Israeli right-wing officials engaged in similar incitement against Palestinian lawmakers in Israel. According to 7amleh, these attacks were part of a larger effort to delegitimize the national identity of Palestinian citizens of Israel, who make up a fifth of the state’s population, while undermining their growing political representation.

The primary target of officials’ incitement was the Joint List, the Palestinian-led multi-party alliance that constitutes the third-largest slate in the Knesset.

The List’s most targeted members included its chairman MK Ayman Odeh; MK Ahmad Tibi; MK Aida Touma-Suleiman; and MK Heba Yazbak (Yazbak was also the target of motions in the Knesset to disqualify her from running in the third election round this month, which the Supreme Court narrowly overturned).

Otzma Yehudit party chairman Itamar Ben Gvir speaks during the Central Elections Committee discussion of requests to disqualify Joint List party member Heba Yazbak from running in the Knesset Elections. January 29, 2020. (Yonatan Sindel/Flash90)
Otzma Yehudit party chairman Itamar Ben Gvir speaks during the Central Elections Committee discussion of requests to disqualify Joint List party member Heba Yazbak from running in the Knesset Elections. January 29, 2020. (Yonatan Sindel/Flash90)

Unable to form a government for three consecutive elections, Netanyahu has tried to rally his supporters against the formation of what he describes as a “dangerous” minority government backed by the Joint List, accusing Palestinian lawmakers of supporting terror.

The Joint List released a statement in November condemning Netanyahu’s “wild incitement,” which they accused of inspiring “dozens of death threats” against MK Odeh and forcing him to request additional personal security from the Knesset Guard.

Two months earlier, Facebook suspended the Messenger chatbot of Netanyahu’s official page after users visiting the page were sent messages warning of a left-wing government comprised of “Arabs who want to destroy us all – women, children, and men – and allow a nuclear Iran that will kill us.”

Carmel tells +972 that government figures are also directing incitement across a network of unofficial social media accounts, all of which are engaging in a “coordinated effort to spread hatred online.”

“On the one hand you have the official pages of the parties and politicians, but there are also non-state actors. They are both bots and real people, and they are paid for by the parties,” she adds.

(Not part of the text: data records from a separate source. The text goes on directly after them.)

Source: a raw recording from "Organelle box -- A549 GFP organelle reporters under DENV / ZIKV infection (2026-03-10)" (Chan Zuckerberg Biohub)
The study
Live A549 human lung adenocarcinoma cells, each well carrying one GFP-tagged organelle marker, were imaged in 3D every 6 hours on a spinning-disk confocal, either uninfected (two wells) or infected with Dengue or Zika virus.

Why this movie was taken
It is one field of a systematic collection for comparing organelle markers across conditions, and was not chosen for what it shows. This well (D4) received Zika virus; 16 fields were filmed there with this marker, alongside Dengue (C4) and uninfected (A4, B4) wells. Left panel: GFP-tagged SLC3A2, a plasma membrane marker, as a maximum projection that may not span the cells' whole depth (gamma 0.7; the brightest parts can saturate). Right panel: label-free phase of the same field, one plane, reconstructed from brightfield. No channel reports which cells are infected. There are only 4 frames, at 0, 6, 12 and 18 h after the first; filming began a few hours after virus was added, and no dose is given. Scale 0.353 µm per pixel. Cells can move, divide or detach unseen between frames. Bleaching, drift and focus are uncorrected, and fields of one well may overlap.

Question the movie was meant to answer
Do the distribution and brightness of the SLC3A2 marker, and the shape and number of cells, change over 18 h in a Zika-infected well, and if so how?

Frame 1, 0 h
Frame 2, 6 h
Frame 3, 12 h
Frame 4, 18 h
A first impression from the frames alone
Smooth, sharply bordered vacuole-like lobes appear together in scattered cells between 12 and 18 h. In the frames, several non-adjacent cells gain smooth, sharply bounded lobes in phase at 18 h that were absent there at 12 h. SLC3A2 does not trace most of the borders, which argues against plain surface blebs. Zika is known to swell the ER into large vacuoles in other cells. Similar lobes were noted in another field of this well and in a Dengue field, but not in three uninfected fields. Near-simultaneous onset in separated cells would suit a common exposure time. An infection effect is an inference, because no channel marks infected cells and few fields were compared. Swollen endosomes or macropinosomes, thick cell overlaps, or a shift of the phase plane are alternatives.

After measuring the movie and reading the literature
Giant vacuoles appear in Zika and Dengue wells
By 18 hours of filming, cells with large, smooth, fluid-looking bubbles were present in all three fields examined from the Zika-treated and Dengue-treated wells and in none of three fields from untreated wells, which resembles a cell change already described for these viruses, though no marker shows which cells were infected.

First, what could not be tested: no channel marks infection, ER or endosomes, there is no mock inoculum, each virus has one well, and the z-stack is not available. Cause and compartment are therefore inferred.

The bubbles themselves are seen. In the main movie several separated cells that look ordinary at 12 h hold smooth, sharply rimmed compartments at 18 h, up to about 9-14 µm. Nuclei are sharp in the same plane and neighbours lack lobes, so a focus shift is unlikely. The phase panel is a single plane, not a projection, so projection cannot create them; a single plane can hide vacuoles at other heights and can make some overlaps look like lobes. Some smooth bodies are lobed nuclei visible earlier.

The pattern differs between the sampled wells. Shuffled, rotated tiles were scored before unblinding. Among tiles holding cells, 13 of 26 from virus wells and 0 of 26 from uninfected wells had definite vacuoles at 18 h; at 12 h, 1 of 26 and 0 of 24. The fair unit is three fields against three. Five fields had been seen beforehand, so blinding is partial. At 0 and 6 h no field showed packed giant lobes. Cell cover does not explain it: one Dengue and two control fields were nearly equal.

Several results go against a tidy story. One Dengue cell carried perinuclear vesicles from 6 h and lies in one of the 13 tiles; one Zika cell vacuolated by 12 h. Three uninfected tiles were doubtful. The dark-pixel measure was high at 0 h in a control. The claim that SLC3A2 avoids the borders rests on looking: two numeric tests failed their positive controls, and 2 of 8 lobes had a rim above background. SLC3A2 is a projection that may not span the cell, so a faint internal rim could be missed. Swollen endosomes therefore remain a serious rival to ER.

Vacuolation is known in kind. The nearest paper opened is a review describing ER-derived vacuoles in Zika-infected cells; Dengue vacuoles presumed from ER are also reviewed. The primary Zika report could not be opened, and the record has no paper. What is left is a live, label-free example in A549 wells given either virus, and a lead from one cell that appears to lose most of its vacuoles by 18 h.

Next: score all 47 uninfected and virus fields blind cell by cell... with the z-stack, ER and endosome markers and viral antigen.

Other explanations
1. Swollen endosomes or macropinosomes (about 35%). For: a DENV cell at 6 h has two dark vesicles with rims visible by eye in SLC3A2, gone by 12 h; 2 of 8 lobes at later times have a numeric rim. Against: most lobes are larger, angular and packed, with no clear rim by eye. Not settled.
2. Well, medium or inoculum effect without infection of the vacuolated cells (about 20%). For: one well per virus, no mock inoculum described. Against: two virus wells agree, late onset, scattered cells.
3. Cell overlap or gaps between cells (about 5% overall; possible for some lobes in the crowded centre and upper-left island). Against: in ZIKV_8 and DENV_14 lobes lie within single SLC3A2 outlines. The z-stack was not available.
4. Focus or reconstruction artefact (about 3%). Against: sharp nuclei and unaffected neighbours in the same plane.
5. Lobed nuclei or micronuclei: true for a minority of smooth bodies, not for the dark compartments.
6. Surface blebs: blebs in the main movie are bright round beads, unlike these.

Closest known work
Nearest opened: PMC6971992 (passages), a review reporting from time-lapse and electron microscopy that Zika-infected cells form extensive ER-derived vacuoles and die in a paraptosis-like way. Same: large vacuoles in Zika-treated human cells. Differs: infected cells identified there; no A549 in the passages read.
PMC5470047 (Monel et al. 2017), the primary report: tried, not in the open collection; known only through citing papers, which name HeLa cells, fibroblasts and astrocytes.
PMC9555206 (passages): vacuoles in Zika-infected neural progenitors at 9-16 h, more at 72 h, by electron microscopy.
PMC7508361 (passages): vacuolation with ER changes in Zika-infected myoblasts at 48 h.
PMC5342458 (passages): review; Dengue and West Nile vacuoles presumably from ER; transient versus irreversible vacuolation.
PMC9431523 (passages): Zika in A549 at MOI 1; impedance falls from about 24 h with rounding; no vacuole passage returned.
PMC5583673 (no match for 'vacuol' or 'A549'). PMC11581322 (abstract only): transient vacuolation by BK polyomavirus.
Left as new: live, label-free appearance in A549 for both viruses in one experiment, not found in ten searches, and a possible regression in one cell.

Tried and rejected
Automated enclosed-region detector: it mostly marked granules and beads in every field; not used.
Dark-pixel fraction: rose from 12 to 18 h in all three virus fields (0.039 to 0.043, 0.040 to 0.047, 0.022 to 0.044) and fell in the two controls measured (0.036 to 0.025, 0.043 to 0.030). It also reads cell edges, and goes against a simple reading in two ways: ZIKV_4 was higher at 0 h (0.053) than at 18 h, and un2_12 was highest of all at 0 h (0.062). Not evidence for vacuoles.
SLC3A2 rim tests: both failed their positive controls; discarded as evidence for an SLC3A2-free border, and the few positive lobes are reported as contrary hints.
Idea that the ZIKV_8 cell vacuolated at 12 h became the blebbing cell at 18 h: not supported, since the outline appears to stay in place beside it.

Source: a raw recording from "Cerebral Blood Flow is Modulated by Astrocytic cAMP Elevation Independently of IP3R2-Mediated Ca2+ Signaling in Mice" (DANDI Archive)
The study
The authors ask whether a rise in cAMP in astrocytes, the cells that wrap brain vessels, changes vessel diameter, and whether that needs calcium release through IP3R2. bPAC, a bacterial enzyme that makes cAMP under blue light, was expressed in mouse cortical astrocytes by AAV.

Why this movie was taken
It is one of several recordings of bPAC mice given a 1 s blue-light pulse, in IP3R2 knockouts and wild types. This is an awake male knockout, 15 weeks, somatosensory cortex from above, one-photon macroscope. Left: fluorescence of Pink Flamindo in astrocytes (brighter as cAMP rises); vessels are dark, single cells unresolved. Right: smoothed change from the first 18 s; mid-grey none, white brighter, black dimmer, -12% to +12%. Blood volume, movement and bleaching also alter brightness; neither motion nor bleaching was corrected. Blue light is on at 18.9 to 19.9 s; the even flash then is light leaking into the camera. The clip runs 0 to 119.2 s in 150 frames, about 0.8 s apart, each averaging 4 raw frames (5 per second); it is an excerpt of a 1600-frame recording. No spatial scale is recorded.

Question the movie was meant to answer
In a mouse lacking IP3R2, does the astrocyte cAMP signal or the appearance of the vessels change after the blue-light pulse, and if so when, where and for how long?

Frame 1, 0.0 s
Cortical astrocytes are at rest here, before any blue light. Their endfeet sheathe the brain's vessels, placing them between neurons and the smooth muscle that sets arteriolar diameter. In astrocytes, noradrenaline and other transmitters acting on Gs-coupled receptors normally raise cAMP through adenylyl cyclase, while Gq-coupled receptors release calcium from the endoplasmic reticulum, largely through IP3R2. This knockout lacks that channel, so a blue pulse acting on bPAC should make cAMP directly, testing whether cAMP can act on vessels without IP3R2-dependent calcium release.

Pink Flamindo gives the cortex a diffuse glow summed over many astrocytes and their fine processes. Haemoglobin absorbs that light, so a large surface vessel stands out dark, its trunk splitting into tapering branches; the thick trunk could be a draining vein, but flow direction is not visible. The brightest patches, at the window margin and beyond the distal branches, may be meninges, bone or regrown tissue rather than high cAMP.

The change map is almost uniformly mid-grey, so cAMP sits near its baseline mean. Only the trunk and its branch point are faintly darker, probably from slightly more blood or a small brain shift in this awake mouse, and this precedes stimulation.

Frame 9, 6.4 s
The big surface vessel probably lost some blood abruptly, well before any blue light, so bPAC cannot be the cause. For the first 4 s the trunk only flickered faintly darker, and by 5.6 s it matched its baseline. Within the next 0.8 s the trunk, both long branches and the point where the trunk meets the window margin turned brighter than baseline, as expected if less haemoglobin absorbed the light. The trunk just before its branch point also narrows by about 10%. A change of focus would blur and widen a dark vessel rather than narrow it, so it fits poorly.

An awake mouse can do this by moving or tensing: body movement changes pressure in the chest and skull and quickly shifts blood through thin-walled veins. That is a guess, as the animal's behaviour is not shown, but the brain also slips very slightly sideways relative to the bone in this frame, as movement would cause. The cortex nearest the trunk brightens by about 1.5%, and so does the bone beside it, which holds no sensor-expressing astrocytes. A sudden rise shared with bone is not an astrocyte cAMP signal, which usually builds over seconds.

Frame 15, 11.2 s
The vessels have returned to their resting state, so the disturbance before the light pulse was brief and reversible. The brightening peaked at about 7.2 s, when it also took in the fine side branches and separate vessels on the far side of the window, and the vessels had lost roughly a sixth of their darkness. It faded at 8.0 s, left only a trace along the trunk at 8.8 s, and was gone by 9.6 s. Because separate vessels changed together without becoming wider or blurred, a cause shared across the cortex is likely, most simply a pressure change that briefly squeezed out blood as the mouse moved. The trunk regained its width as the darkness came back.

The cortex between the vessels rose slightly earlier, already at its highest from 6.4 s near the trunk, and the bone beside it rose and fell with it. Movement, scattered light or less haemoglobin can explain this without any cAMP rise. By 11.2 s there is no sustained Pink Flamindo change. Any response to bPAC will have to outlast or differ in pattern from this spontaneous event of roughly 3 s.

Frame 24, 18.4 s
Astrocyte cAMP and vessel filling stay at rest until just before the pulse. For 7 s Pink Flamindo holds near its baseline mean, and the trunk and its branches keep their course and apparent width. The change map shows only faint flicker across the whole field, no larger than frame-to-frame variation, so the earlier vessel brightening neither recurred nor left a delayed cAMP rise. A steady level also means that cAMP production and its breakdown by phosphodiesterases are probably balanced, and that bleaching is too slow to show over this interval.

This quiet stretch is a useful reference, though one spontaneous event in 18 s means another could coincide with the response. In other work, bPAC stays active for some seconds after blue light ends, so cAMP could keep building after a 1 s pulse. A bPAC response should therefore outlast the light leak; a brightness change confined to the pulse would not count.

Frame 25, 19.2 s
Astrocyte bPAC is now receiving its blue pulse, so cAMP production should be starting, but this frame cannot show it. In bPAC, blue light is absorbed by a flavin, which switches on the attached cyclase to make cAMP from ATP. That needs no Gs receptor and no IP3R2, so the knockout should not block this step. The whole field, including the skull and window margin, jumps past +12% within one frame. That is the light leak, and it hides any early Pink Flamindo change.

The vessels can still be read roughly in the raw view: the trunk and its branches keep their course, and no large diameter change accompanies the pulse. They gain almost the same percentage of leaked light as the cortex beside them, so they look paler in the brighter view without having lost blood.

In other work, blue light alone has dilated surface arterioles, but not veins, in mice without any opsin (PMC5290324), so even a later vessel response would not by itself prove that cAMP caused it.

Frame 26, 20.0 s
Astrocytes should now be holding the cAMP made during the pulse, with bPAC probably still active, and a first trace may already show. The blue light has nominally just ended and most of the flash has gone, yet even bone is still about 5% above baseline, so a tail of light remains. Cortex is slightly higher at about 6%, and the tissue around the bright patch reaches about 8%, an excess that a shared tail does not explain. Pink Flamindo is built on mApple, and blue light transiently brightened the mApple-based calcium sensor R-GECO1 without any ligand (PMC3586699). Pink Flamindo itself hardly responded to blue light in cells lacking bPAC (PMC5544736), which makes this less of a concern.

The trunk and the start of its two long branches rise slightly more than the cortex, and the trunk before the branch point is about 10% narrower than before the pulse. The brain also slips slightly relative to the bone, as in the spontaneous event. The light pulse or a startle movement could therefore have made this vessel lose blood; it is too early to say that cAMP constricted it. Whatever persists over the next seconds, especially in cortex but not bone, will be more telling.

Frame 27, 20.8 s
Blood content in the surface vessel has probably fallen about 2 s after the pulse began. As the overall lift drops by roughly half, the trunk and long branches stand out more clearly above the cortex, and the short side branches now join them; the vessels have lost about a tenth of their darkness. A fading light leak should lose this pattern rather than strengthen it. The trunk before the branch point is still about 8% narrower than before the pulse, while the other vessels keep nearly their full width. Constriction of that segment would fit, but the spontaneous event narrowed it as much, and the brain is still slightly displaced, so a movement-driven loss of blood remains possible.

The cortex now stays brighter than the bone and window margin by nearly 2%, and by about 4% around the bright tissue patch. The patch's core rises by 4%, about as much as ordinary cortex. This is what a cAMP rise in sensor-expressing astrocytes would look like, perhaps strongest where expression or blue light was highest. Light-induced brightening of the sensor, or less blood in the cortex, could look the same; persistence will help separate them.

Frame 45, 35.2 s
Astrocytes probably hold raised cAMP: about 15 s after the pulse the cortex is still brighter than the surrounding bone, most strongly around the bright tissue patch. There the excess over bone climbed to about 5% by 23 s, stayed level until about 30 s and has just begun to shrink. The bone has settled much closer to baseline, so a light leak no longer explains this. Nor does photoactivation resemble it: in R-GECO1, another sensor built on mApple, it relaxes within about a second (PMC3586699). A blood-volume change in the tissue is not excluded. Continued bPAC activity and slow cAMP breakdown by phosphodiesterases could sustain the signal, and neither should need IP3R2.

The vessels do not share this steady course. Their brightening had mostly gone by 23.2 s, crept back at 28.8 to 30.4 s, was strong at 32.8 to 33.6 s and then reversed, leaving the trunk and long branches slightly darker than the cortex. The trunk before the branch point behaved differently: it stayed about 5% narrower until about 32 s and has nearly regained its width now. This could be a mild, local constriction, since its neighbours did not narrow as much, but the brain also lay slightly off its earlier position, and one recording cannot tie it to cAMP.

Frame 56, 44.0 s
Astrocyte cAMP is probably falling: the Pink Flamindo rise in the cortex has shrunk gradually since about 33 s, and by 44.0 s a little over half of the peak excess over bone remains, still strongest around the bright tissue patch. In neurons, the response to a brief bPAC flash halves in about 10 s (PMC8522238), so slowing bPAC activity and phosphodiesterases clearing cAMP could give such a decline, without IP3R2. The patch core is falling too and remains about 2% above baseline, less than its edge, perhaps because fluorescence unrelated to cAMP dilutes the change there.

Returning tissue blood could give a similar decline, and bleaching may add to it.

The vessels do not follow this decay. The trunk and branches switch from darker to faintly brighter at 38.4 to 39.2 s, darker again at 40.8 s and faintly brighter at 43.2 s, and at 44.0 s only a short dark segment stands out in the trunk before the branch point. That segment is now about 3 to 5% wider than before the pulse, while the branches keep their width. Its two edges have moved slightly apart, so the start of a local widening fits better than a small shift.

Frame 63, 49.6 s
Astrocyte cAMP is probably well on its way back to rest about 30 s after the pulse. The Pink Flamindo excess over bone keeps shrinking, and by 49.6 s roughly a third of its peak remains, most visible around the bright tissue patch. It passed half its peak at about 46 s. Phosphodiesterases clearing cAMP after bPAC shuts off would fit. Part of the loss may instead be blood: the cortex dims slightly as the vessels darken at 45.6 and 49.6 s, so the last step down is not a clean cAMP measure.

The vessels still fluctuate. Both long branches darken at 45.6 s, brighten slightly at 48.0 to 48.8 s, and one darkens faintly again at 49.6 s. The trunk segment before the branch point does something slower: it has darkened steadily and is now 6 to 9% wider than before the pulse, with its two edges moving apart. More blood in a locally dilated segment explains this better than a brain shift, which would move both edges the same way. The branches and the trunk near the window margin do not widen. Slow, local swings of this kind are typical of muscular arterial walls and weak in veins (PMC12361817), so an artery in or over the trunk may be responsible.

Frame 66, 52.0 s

Since the chatbot incident, Carmel says Facebook has changed its engagement strategy for the better, with a new focus on incorporating local actors and perspectives into company policies. But such coordination is still in its early stages.

“Combating online incitement against Palestinians takes a lot of oversight from civil society organizations, digital activists, security researchers, as well as major and minor tech firms,” says Carmel. Social media giants therefore still have a long way to go in addressing the “ongoing smear campaign against Palestinians and the Palestinian cause.”